Le sensazioni sono pertanto la fonte di ogni conoscenza e possono darsi all’uomo solo grazie all’anima, che è anche all’origine delle emozioni e dei sentimenti. Ma essa è fatta di materia ed è tutt’uno col corpo, in una sorta di sinergia per cui le sue funzioni vivificano il corpo e nello stesso tempo ne sono dipendenti, infatti: 

 

(65) […] Non è possibile, infatti, concepire l’anima come senziente se non in questo complesso di anima e di corpo, né pensare che essa possa avere i medesimi moti sensitivi quando il corpo che la contiene e la circonda non è più tale da consentirle quei suoi movimenti […] [31]

 

Quindi non è l’anima che vivifica il corpo, ma è il corpo che vivendo rende possibile il funzionamento dell’anima. Per Epicuro non solo l’anima non è immortale (come pensava Platone), ma non è neppure principio e fonte di vita per il corpo. D’altra parte, nulla di incorporeo esiste, se non il vuoto:

 

(67) Bisogna ancora considerare che ciò che diciamo incorporeo, secondo l’accezione più generale del termine, si riferisce a ciò che può esser pensato come esistente per se stesso; ma in realtà niente di incorporeo può essere pensato come sussistente eccetto il vuoto. [32]

 

Da qui il giudizio inappellabile sui seguaci di Platone:

 

[…] Perciò quelli che affermano che l’anima è incorporea vaneggiano; se lo fosse non potrebbe né agire né patire (68) mentre è evidente che l’anima possiede entrambe queste qualità contingenti. [33]

 

Come l’anima non esiste senza un corpo di riferimento, così le qualità essenziali di un corpo (forma, colore, dimensione, peso, ecc.) sono pensabili soltanto come inerenti ad esso [34], pur esistendo anche altre qualità puramente contingenti e definite per convenzione.

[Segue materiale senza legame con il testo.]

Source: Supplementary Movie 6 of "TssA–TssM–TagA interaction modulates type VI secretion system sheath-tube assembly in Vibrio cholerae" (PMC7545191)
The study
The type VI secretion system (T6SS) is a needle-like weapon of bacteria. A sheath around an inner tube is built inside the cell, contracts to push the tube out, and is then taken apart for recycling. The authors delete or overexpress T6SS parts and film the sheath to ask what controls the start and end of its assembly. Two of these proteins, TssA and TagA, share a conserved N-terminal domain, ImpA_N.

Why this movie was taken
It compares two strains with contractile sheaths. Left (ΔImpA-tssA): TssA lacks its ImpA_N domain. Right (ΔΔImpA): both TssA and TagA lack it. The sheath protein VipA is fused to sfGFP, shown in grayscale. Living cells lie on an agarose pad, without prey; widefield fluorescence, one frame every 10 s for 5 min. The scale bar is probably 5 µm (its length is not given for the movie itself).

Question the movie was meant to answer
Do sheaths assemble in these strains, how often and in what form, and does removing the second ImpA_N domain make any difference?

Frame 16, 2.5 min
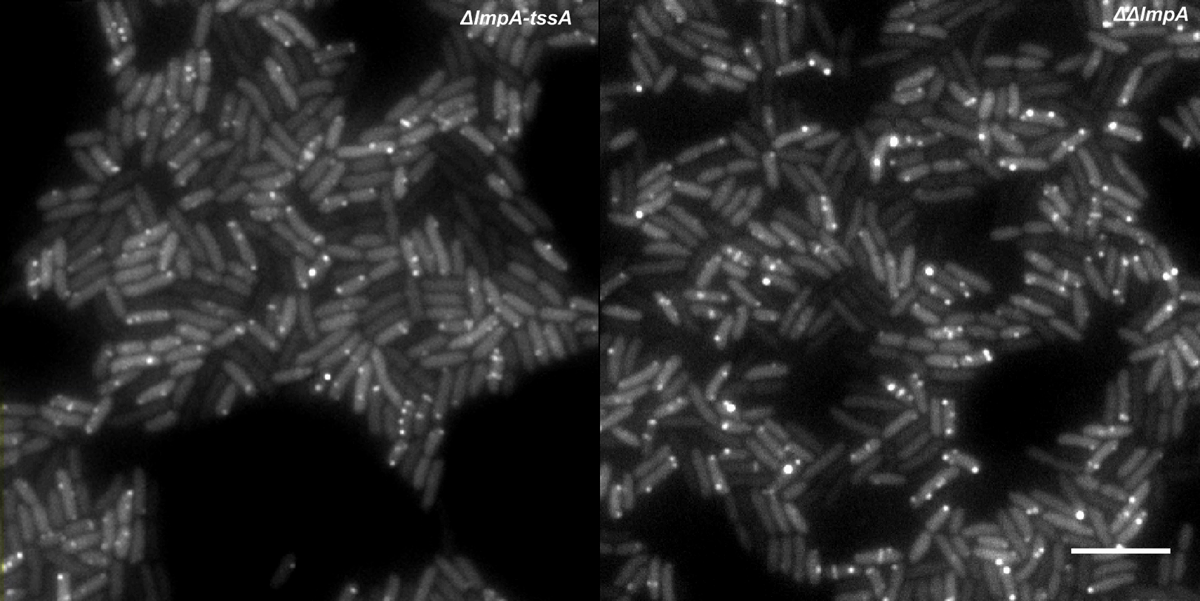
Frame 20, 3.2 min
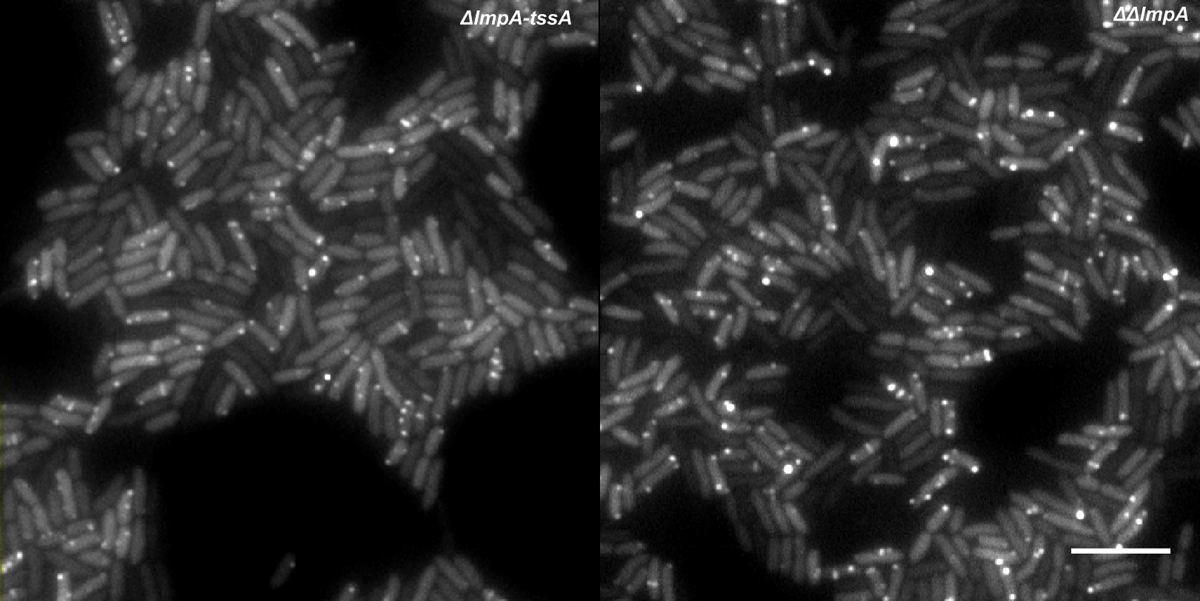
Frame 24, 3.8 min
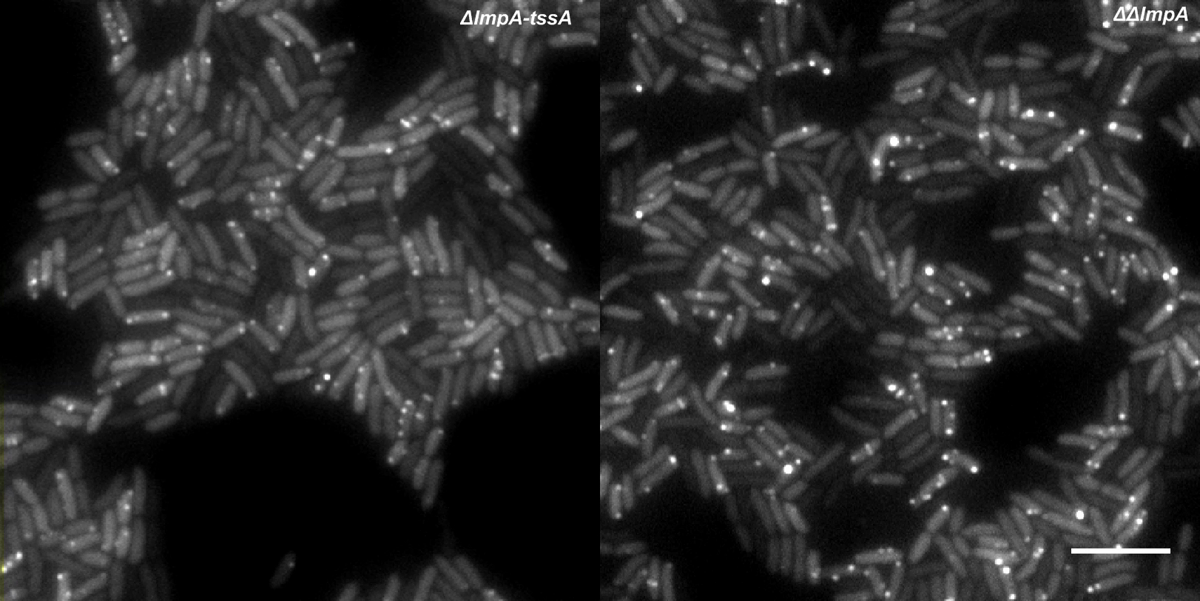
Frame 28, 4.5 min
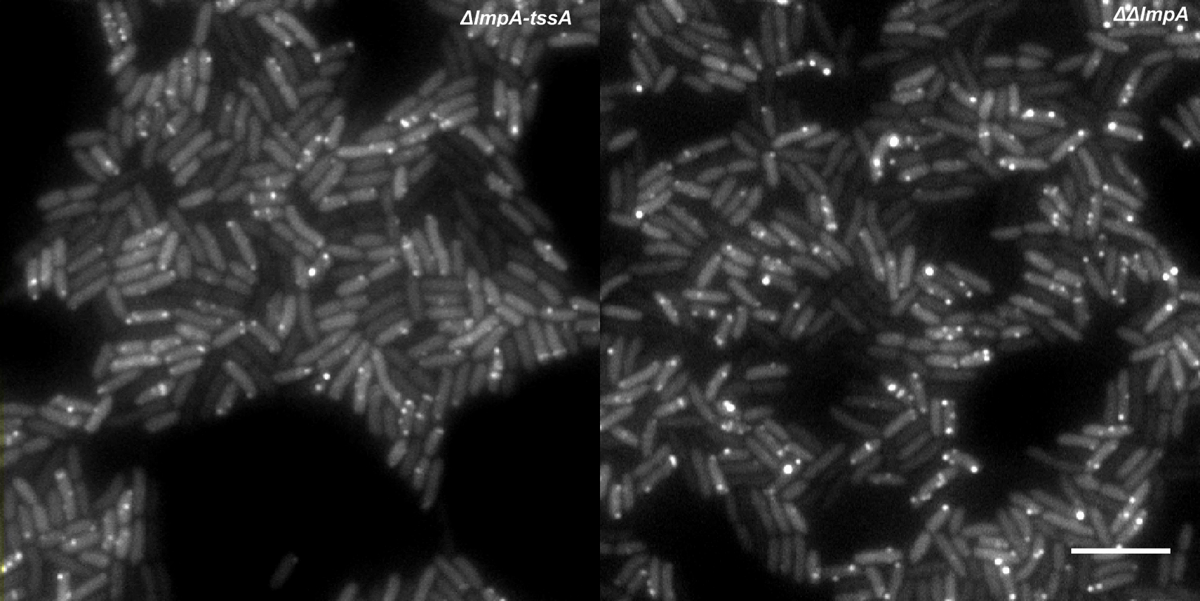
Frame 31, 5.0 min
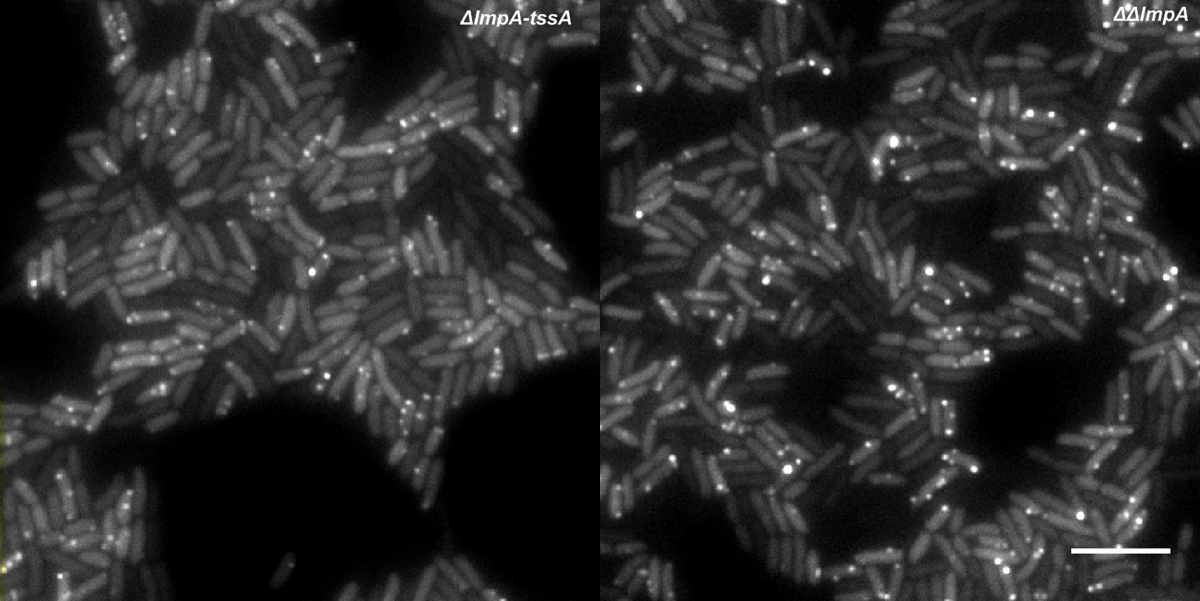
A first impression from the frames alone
Touching sibling-like cells start sheaths one after another, forming an array of foci and bars in near register. Seen: this stack has only a few foci early on. From about 2.3 min it gains foci at staggered times, and by 4-5 min it shows a grid of foci and thin transverse bars across adjacent cells, while an older bright focus beside it stays steady. Most of the colony does nothing comparable. Established: P. aeruginosa can fire back at a neighbour's T6SS attack, whereas V. cholerae is described as assembling without such a trigger. Inference: contact or a hit from a neighbour might locally favour initiation, siblings might have inherited more of a limiting baseplate or membrane part, or equal cell geometry and chance could align the foci. The staggered onset and the growth into bars argue against a pure focus shift, but a local improvement in focus could still have revealed some foci.

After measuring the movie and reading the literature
Slow sheaths in three bright, touching bacteria
Three touching bacteria do start spear sheaths one after another, but across the colony brighter cells start more of these spots and no extra neighbour effect was detected; the two sheaths that could be measured grew about as slowly as those already reported for bacteria lacking the whole TssA protein.

What cannot be settled comes first: lineage, a non-firing control and depth were not filmed, and the neighbour tests used all lasting foci rather than proven sheaths.

The stack is real. Near the middle of the ΔImpA-tssA colony, three parallel cells gain foci at different times, and by 4-5 min two carry clear transverse bars. In both, one end stays put and the other advances linearly, at 2.9±0.15 and 4.9±0.5 nm/s if the scale bar is 5 µm. One shortens and brightens in the final frame. They look like sheaths under construction.

Does contact matter? I find no sign of it beyond brightness. Of 318 cells, 105 gain a lasting focus. Onsets rise from 0.08 to 0.78 per cell from the dimmest to the brightest fifth, and touching cells resemble one another in brightness. Active cells touch more often than random ones (69 pairs against 48.6), but not more than equally bright ones (64.8; same at four of four thresholds in a repeat). Onset times are not coupled. Alignment is near chance in five of six tests. Against this reading, the stack ranks among the two or three busiest of 1,290 touching triples at two of four thresholds, though fourth-percentile or ordinary at the others. The test would miss a moderate effect about a quarter to a third of the time.

Did the structures just come into view? The left panel jumps 1.45-fold at frame 8, which exaggerates early emptiness. The bars start later, and local sharpness is flat.

The simplest account is that brighter cells start sheaths independently, and slow growth keeps several in sight at once. That brightness is shared through kinship is inference.

The slowness is the more useful lead. Parental bars in two Movie 3 cells seem to finish within one or two frames, judged by eye. Schneider and colleagues reported 23 nm/s in the parent and 3 nm/s without TssA. The source paper plots assemblies per cell for this domain mutant (Figs 4, 5), and I found no speed in it. Two bars in one field hint that losing ImpA_N alone gives a similar speed, consistent with this domain binding sheath. Two bars cannot speak for the strain, and my automatic survey, which I judged unreliable, did not show it slower than the parent. Hand-tracing about fifty bars per strain at 2 s intervals would decide it.

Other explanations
(1) Contact or a neighbour's hit favours initiation: 10%. For: adjacency, staggered onset, raw p 0.001, high rank of this stack at two thresholds. Against: nothing left after brightness matching, no time coupling, no contraction at the stack noticed before the onsets (by eye, 10 s frames). Power was only 63-78% for a moderate simulated effect, so a weak or sheath-only effect remains open.
(2) Inherited limiting baseplate or membrane part, beyond general expression: 12%. For: brightness is neighbour-correlated. Against: no residual clustering after matching. Cannot be separated from expression here.
(3) Focus improvement or the frame-8 step revealing old foci: 5%. For: the step is real and made bottom-cell foci visible. Against: bars start at frames 14 and 22; edges advance one way; sharpness is flat.
(4) Drifting aggregates: about 3% for the two bars (fixed end, linear growth); plausible for some round foci, such as the mobile one in the top cell.

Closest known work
PMC6745524 (passages opened), the nearest: V. cholerae ΔtssA polymerises sheaths at 3 nm/s, against 23 in the parent and 13 in ΔtagA, with mostly dynamic spots. Same: speed and appearance. Differs: whole-gene deletion. What is left as new: two bars at a similar speed when only ImpA_N is missing.
PMC11106082 (passages opened): TssA Nt1 (ImpA_N) domain binds the sheath, mainly P. aeruginosa; no speed for this mutant in those passages.
PMC11323562 (passages opened): space- and time-correlated sheath assembly between P. aeruginosa sisters; calls other bacteria's assembly unregulated. No such coupling detected here.
PMC7545191 (source, opened): counts sheaths, no speed found.
PMC4594159 (abstract only): unprovoked assembly in Serratia.
A 2022 EMBO J paper on assembly in response to cell contact (Lin et al., cited) was not found in the search, so unread; contact-guided placement is therefore not new as an idea.

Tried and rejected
Automatic growth detectors: line filter gave 158 and 251 candidates including the text label; a kymograph version gave no output; a third gave 190, 112, 71 and 250 'events', mostly noise by eye. Its medians (17.5 and 12.5 nm/s in Movie 6 left and right, 8.7 in Movie 3 ΔImpA, 18.9 in parental) do not show Movie 6 left as slower than parental. They are discarded because the detector fires on flicker and did not visibly recover the known bars, but they mean that strain-wide slowness is unproven. First clustering run split cells; repeated with merged cells. One alignment p of 0.043 among six tests is not kept. Local refocusing tested, not supported.

Come pure è convenzionale la nozione di “tempo” in quanto mezzo “di misura”:

 

(72) si deve anche ritenere per certo che non possiamo porre il problema del tempo allo stesso modo di tutte le altre proprietà che si osservano nell’oggetto riferendoci alle anticipazioni [35] che troviamo in noi stessi, ma bisogna considerarlo in base a quella evidenza immediata per la quale noi diciamo “molto tempo” o “poco tempo”, […] [36]

 

    I mondi hanno origine nell’infinito e sono di forma diversa, così come diverse, ma non infinite, sono le forme delle cose che li costituiscono. Ma ogni mondo possiede una forma determinata, come determinata è la “natura” che genera gli esseri viventi e che si evolve “apprendendo” dalle circostanze. Così è accaduto che una sua parte, la ragione dell’uomo, abbia in seguito appreso e sviluppato le conoscenze primarie. Infatti:

 

(75) Bisogna anche supporre che la natura apprese molte e diverse cose e molti impulsi, costretta a ciò dalle circostanze; la ragione degli uomini, in seguito, ha perfezionato ed ha aggiunto nuove scoperte a quanto era stato indicato dalla natura più rapidamente in alcuni casi, più lentamente in altri, e in determinati periodi di tempo secondo un processo più rapido, in altri più lento. [37]

 

Questa integrazione dell’uomo nella natura da cui deriva è estremamente importante, perché determina una definizione della genesi del linguaggio a partire dalla natura stessa:

 

Per cui anche i nomi delle cose non furono originariamente stabiliti per convenzione, ma a crearli fu la natura stessa degli uomini che a seconda delle diversità delle stirpi, provando particolari emozioni e ricevendo particolari percezioni, emetteva anche l’aria in maniera propria improntata dal singolo stato d’animo e dalla particolare percezione secondo le differenze esistenti tra i luoghi in cui si trovavano a vivere. (76) Più tardi poi, di comune accordo nell’ambito di ciascun popolo furono stabilite particolari espressioni per potersi capire reciprocamente con maggiore chiarezza e concisione. [38]

 

Mentre Democrito privilegiava l’aspetto “convenzionale” del linguaggio Epicuro ne accentua invece l’origine “naturale”, integrando, sia il linguaggio sia l’animale che lo ha creato e lo utilizza, con la natura stessa.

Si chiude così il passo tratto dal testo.